En su informe del 1° de septiembre el presidente Andrés Manuel López Obrador aseveró: “En México ya no domina la oligarquía, sino que existe un gobierno democrático cuya prioridad son los pobres.” La afirmación tiene un gran significado. La dominación oligárquica del gobierno se cortó, pero los componentes centrales para su restauración ahí siguen.

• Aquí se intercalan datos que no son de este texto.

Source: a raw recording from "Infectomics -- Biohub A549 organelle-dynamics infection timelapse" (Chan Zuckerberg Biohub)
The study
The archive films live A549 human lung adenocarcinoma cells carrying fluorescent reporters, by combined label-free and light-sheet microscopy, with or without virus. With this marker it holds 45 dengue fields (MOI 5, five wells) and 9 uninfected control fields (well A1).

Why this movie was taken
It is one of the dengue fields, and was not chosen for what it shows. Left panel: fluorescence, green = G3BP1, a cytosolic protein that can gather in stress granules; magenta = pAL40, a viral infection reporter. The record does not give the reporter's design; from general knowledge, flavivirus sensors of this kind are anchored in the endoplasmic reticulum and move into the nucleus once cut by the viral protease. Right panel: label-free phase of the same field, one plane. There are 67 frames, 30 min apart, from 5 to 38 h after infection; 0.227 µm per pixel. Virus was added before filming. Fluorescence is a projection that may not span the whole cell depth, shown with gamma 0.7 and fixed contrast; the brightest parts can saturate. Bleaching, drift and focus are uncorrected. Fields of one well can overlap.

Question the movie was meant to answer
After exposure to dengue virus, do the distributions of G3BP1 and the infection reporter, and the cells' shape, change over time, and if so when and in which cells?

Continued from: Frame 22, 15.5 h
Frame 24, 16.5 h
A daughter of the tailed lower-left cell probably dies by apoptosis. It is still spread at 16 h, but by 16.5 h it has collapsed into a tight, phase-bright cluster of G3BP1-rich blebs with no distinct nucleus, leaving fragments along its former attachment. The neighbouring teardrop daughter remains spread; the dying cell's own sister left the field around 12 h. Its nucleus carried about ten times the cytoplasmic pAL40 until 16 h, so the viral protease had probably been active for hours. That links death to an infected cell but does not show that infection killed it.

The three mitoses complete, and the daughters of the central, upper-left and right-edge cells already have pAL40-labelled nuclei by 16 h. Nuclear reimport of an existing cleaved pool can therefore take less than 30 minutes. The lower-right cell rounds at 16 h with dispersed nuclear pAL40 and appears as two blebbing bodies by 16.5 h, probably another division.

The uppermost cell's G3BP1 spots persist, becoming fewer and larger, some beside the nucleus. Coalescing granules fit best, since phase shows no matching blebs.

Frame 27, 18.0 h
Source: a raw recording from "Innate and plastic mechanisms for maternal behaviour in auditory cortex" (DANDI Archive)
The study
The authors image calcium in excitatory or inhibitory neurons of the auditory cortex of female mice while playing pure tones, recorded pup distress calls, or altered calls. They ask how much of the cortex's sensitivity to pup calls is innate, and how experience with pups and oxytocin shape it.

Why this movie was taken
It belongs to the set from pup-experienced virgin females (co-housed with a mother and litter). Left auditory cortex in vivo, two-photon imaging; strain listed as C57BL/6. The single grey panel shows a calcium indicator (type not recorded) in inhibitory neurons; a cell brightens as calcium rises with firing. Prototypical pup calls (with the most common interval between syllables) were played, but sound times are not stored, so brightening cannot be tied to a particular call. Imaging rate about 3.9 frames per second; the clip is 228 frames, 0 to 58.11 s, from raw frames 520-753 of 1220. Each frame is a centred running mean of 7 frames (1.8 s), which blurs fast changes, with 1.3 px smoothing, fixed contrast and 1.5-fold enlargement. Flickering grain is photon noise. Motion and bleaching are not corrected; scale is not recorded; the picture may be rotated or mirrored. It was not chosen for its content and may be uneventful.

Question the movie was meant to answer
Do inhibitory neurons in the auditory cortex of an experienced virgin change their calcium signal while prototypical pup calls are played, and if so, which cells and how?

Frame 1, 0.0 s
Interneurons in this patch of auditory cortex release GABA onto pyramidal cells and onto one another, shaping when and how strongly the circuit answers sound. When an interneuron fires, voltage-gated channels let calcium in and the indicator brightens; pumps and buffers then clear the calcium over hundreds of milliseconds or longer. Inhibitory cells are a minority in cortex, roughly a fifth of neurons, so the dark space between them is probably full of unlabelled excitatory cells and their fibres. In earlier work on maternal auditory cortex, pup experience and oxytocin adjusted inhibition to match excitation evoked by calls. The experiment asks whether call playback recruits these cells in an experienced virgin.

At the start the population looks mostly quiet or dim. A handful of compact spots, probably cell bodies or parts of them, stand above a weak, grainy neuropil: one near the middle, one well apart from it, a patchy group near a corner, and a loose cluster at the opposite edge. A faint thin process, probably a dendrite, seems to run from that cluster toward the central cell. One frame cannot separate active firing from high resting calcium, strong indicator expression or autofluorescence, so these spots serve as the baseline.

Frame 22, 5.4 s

Si en dos años la oposición llegase a recuperar el control de la presidencia, el camino quedaría despejado para la recreación de la élite del poder en el sentido en que el sociólogo C. Wright Mills le dio a ese concepto en 1956 al examinar la naturaleza del arreglo político norteamericano de la Guerra Fría: la conjunción del poder económico con el político (la burocracia), el militar de una superpotencia atómica y el cultural en un sentido amplio (medios de comunicación, iglesias, universidades). Hasta antes del 2018 el término de Mills también le quedaba a México.
En términos de la teoría clásica el gobierno oligárquico es la antítesis del aristocrático y del democrático. Aristocracia y oligarquía son gobiernos en manos de una minoría y la democracia el gobierno de la mayoría. Los clásicos no vieron mal que el gobierno lo ejercieran personajes provenientes de una élite, pero sólo si su conducta se correspondía con los estándares de la moral de la época. Desde esa perspectiva el gobierno de la oligarquía es, en esencia, la forma corrupta de la aristocracia o, para decirlo en términos muy contemporáneos, es aquel donde los gobernantes están al servicio de los intereses de una “minoría rapaz”.
En el México colonial, notablemente al final, la conducta de la autoridad del virrey para abajo estaba muy influida por los intereses de acaudalados: los mineros, los grandes comerciantes, los terratenientes y la alta jerarquía eclesiástica: era una estructura más oligárquica que aristocrática. Las reformas borbónicas del siglo XVIII combinadas con la independencia llevaron, entre otras cosas, al resquebrajamiento de ese orden novohispano.
Con la independencia vino la necesidad de intentar la complicada construcción de un nuevo régimen y eso abrió el acceso a individuos y grupos hasta entonces marginados. Tras las guerras civiles de la época vino la consolidación de la república y la conformación de un régimen republicano y laico, pero también autoritario y finalmente oligárquico. Sin embargo, con la Revolución Mexicana ese acuerdo presidido por Porfirio Díaz se hizo polvo.
A mediados del siglo XX y bajo la presidencia de Miguel Alemán (1946-1952), el sistema político postrevolucionario adquirió de nuevo rasgos claramente oligárquicos y en cuyo centro, además del propio Alemán, estaban figuras como Carlos Trouyet, Eugenio Garza Sada, Bruno Pagliali, Joel Rocha, Luis Aguilar, Emilio Azcárraga más los representantes del gran capital extranjero. Para finales del siglo ese grupo había evolucionado, renovado y adaptado a la economía neoliberal, globalizada y del tratado de libre comercio con Estados Unidos. Sin embargo su exagerada y turbia acumulación de riqueza volvió a revivir el problema de su déficit de legitimidad.
Por ahora la relación entre la poderosa élite económica y el aparato de gobierno a nivel federal ya no es de subordinación de éste a los intereses de aquella. Pero en medio de tensiones evidentes, los “dueños de México” se mantienen en control de muchos de los elementos que les permitirían volver a recrear esa relación corrupta del pasado si se presenta la oportunidad. En realidad, algo parecido a la rápida recuperación del terreno pedido por los privilegiados ante una movilización de las clases populares ya tuvo lugar en el pasado: justamente cuando el cardenismo, movilizador de masas, fue sustituido por su antítesis, el alemanismo en 1946.
En suma, lo que se jugará en 2024 es si en México se va a repetir la vieja historia: pasar de “primero los pobres” a “primero los de siempre, los oligarcas”.